Keeping score: One for The One
It’s funny when you read a study that confirms what you already know. A recent study by AP-NORC (Associated Press - National Opinion Research Center, located at the University of Chicago) of adults1 says that close to 90% of the people surveyed “have little or no trust in religious or spiritual leaders and 75% have hardly any confidence in organized religion in general”.
However, we are comfortable with being ‘spiritual’ as long as it’s separate from being religious. In the survey, “68% cite their dislike of organized religion as an important reason for why they don’t consider themselves religious”.

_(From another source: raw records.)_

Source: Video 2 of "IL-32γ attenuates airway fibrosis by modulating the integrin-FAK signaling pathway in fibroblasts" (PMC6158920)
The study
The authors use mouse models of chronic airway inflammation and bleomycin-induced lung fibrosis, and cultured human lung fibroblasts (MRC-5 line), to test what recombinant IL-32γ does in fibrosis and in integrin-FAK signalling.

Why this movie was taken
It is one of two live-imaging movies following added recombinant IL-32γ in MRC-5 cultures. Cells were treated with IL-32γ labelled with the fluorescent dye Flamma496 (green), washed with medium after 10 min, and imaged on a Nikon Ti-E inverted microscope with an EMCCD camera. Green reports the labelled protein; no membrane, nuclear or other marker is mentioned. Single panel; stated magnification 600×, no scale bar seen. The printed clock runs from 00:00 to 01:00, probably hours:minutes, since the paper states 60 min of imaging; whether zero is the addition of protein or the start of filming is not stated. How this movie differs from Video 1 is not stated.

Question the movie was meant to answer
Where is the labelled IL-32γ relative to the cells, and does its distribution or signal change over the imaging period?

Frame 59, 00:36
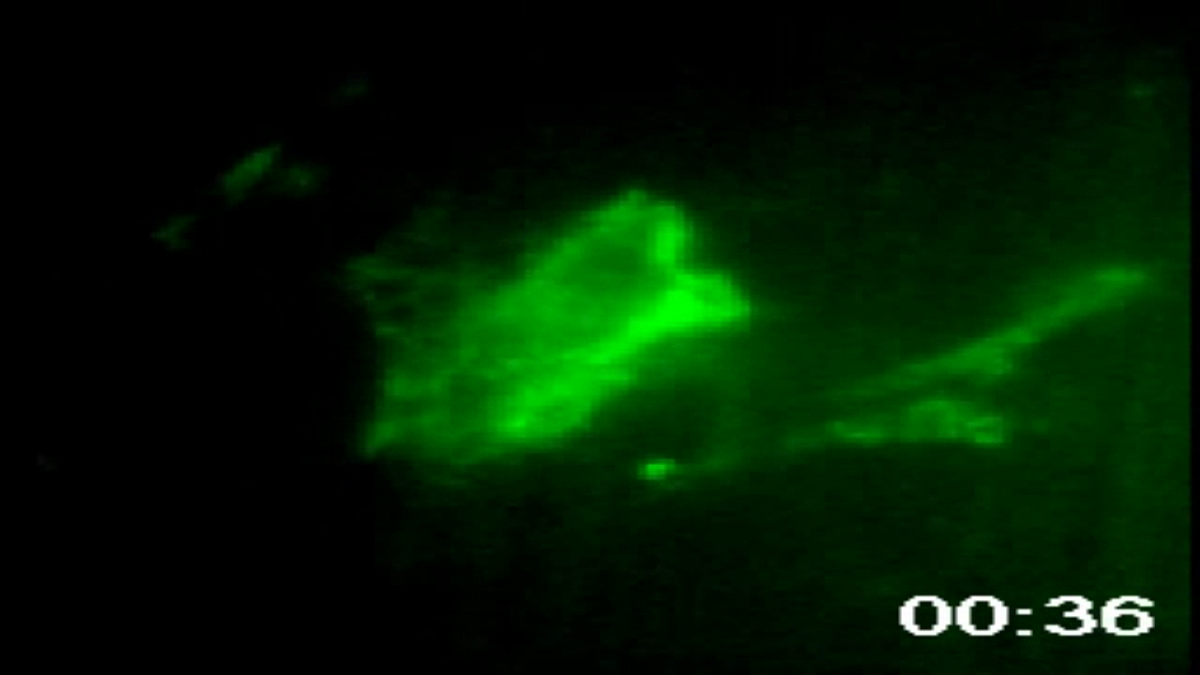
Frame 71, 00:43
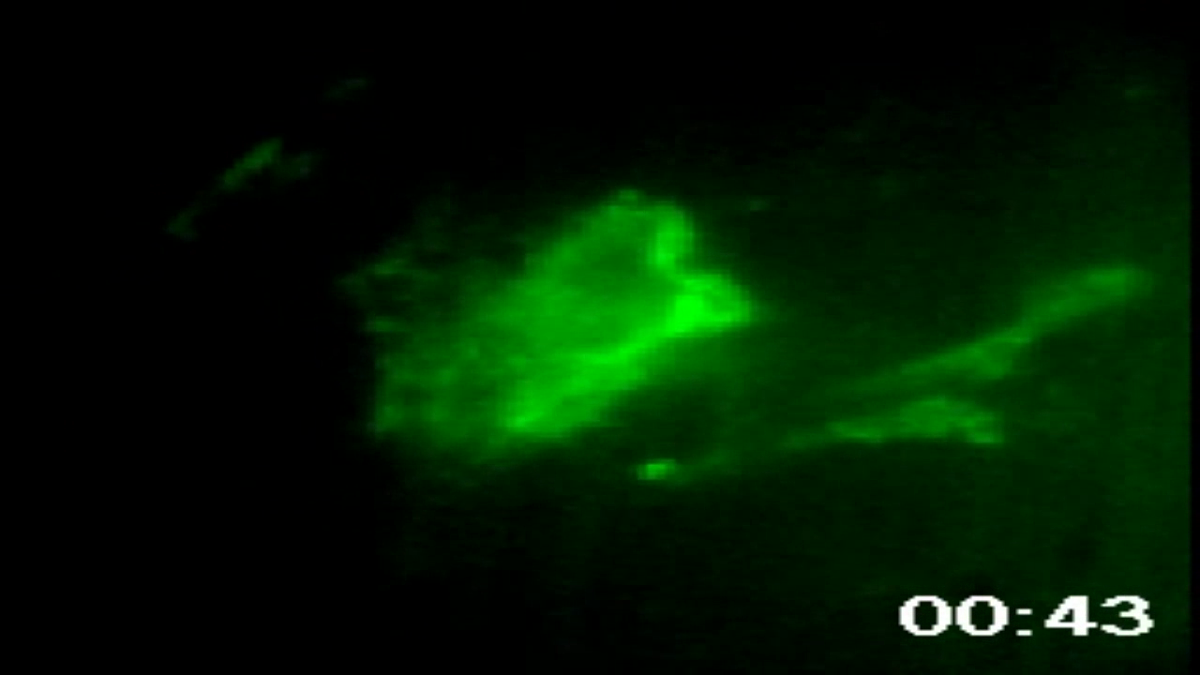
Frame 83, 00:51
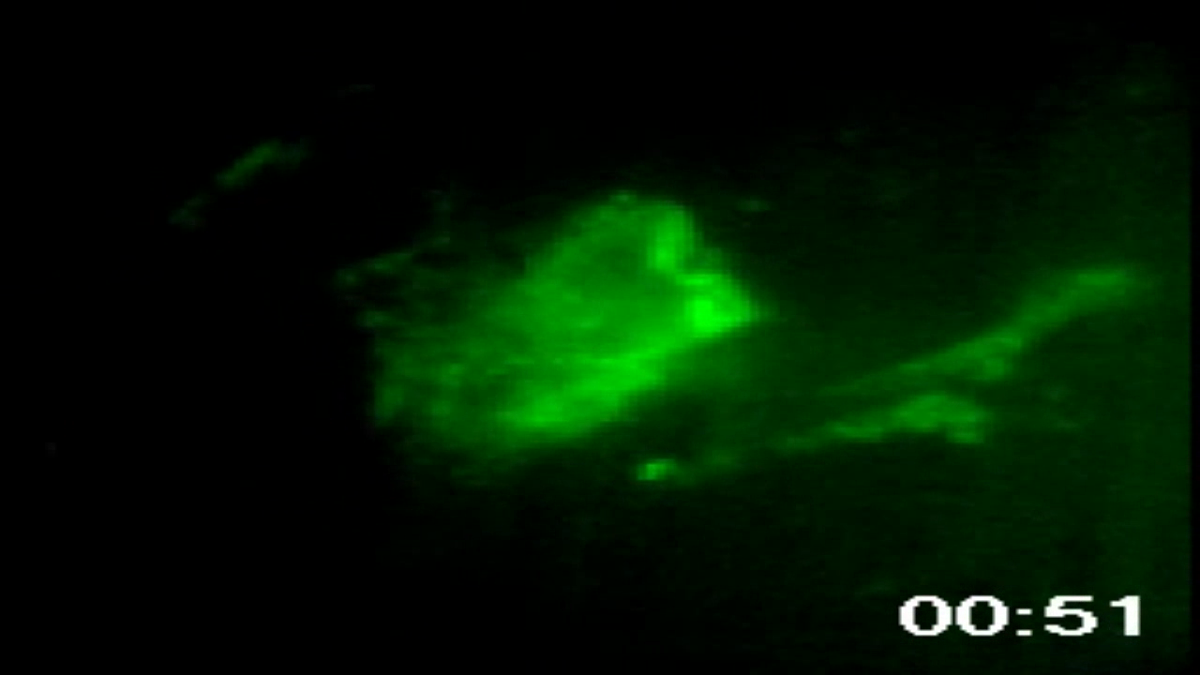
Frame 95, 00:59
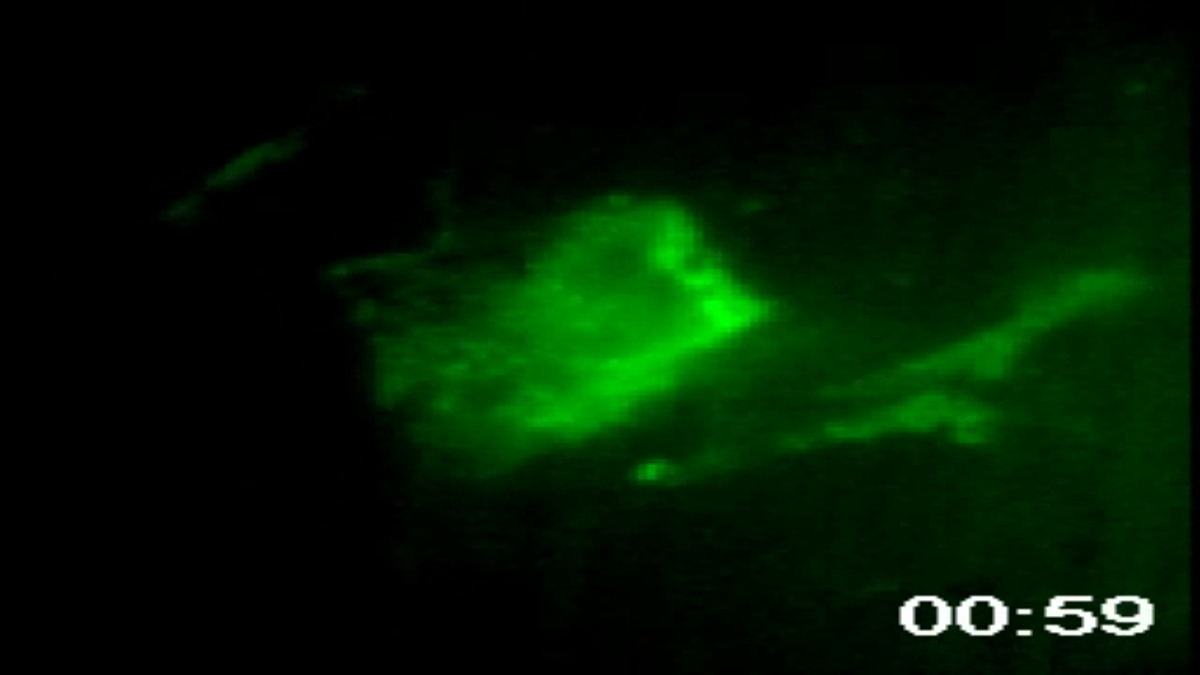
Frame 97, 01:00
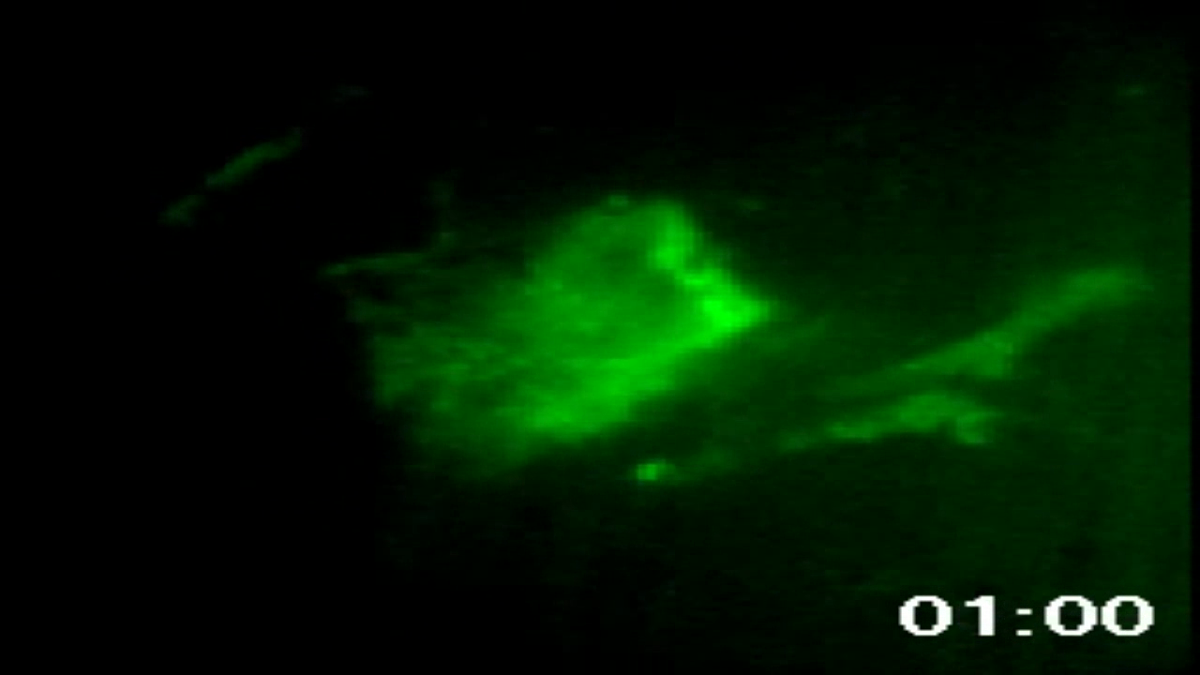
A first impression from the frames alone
A dimmer strip appears outside the old bright edge, while the bright edge and beads persist inside the new outline. Seen: from about frames 72-80 weaker signal extends outside the short bright edge and into the notch. The former edge remains as a bright internal segment, and a row of bright beads joins it to the corner. If this strip is new lamella, the strong signal does not simply move out with the leading edge. Inference: the protein may be held on older membrane, folds or adhesion-linked structures, and newly extended membrane may be label-poor because unbound ligand was washed away. That would argue for slow lateral exchange, and it qualifies the notes' reading that label merely follows the cell edge. Thin lamella would also look dim by geometry alone.

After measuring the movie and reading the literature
Dim flap fills notch beside bright cell edge
In one fibroblast coated with a fluorescent signalling protein, a notch fills in late in the movie with a flap that is dimmer than the old edge, which stays visible inside it; the movie cannot tell whether the flap has less protein or is simply thinner, and thinness is enough to explain it.

The tests that would decide this finding, a membrane dye, FRAP or a second-colour ligand, cannot be run on this file. What follows rests on one flap in one cell.

Late in the movie the main fibroblast fills the concave notch between its upper end and right-hand corner. The first reader saw a dimmer strip outside the old bright edge and wondered whether IL-32γ stays on old membrane while new membrane is label-poor.

The strip is real, but narrower than described. Across the notch the signal rises from 0.45 to 0.96 of a dark interior patch between frames 67-72 and 76-80, and a shoulder forms. Beside the upper part of the same edge nothing appears at the same times, which argues against a general glare change. The onset, frames 73-76, may be sharpened by compression. The former edge remains as a ridge about twice interior brightness, moving about 3 pixels while the tip advances about 17.

The dimness does not require label-poor membrane. The flap is dim against an unusually bright ridge, and a thin sheet beside a thicker or folded margin would look like this. The same cell's tip advances brightly, and the tracked bead and corner maximum travel outward, so the label is not simply fixed to the substrate. The paper's own pull-down found no binding to integrin β3.

Several measurements limit this reading. The reference patch is among the dimmer parts of the cell. Depending on how glow is removed, the flap holds about 0.5 or about 0.9 of interior signal. The lower value matches the left lamella at the start (0.50) but is below its later level of 0.67-0.83. A fixed box in the strip rises from 1.05 to 1.22 of interior, perhaps because the bright corner approaches, perhaps by slow filling. My earlier use of Video 1 is withdrawn: its internal pattern moves with its front, so it shows no identifiable new membrane. A modest label deficit therefore remains possible, at about one in ten.

That the ridge is a fold or thickness step is untested. The paper reports only that the protein lies outside the cells after 60 minutes. Fig. 6 shows this cell with the notch filled at 55 minutes, unmeasured; Figs 7, 8, S1 and S4 do not bear on it. The nearest opened work shows neutrophil wrinkles flattening to supply extending pseudopodia. What is left is one undescribed example of ordinary edge behaviour.

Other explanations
1. New membrane is label-poor with slow exchange (about 12%). For: flap half as bright as the ridge; ridge moves about 3 px; lower-bound flap level (0.5) is below the late left lamella (0.67-0.83); small late rise in a fixed strip box. Against: flap equals the dark interior patch at once; most of the late rise coincides with the corner moving in. Untested: thickness, FRAP.
2. IL-32γ held on substrate-fixed adhesions (about 4%). For: ridge nearly still; IL-32θA94V binds αVβ3/αVβ6. Against: 1 of 1 tracked bead and the corner maximum move over the substrate; in the paper's own pull-down integrin β3 did not bind IL-32γ. Untested: adhesion marker.
3. Codec or glare artefact (about 4%). For: compact-patch onset, glow is large. Against: shoulder persists over 20 frames, absent beside the upper edge at the same times, and Fig. 6 at 55 min shows the notch filled.

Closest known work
PMC5575107 (opened by passages), nearest: neutrophil surface wrinkles measured by DiI FRAP flatten locally to supply membrane for pseudopodia. Same: surface topography and membrane supply during extension. Differs: cell, probe, method; no persistent old edge. 
PMC6158920 (opened): source; surface localisation only. 
PMC5636814 (opened by passages): membrane flow and turnover in Dictyostelium, discusses fibroblast folding and exocytosis at the front. 
PMC10203490 (opened by passages): IL-32θA94V binds αVβ3/αVβ6, not blocked by cyclo-RGD; no live localisation in passages read. 
PMC3914813, PMC11507850 (search abstracts only): transient lamellipodia, ruffles. 
Left as new: one undescribed example of an old margin staying bright inside a spreading edge under labelled IL-32γ; no new mechanism.

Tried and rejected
Video 1's advancing end (0.91 of interior) was used in my first draft against label-poor membrane; withdrawn, because its interior pattern moves about as far as the front (summed over intervals about 77 px against 72 px; debris also shifts 23 px). Match to the left lamella: kept only as weak, since it holds at f1-2 and not later. Lower sheet of the main cell: rises gradually 0.25 (f20-30), 0.69, 0.93, 1.03 of interior, ambiguous between spreading, glow and filling, so not counted as a second flap. Codec artefact and drift: not the whole cause. Searches for label-poor new lamella and membrane flow gave no direct match.

This is where we find ourselves. And it’s not as if helpful books haven’t been written on the subject2 but not much has changed in all these years since I’ve felt that the Judaism I grew up with isn’t working for me. I wrote about these issues many years before in blogs about the Jewish community.
But, get this:
More than 4 in 10 adults with no religious affiliation believe in God or a high power, and two-thirds agree there are some things that can’t be explained by science or natural cause.
Score One for The One.
That which we can’t explain….we somehow know on a deeper level. It’s just that there’s too much noise in our everyday lives, and we need to be coaxed out of our grind and into a new and different kind of perception.
It can happen.
a study conducted in May with over 1,600 adults ages 18+ nationwide
see Ron Wolfson, Relational Judaism; Arthur Green, Radical Judaism.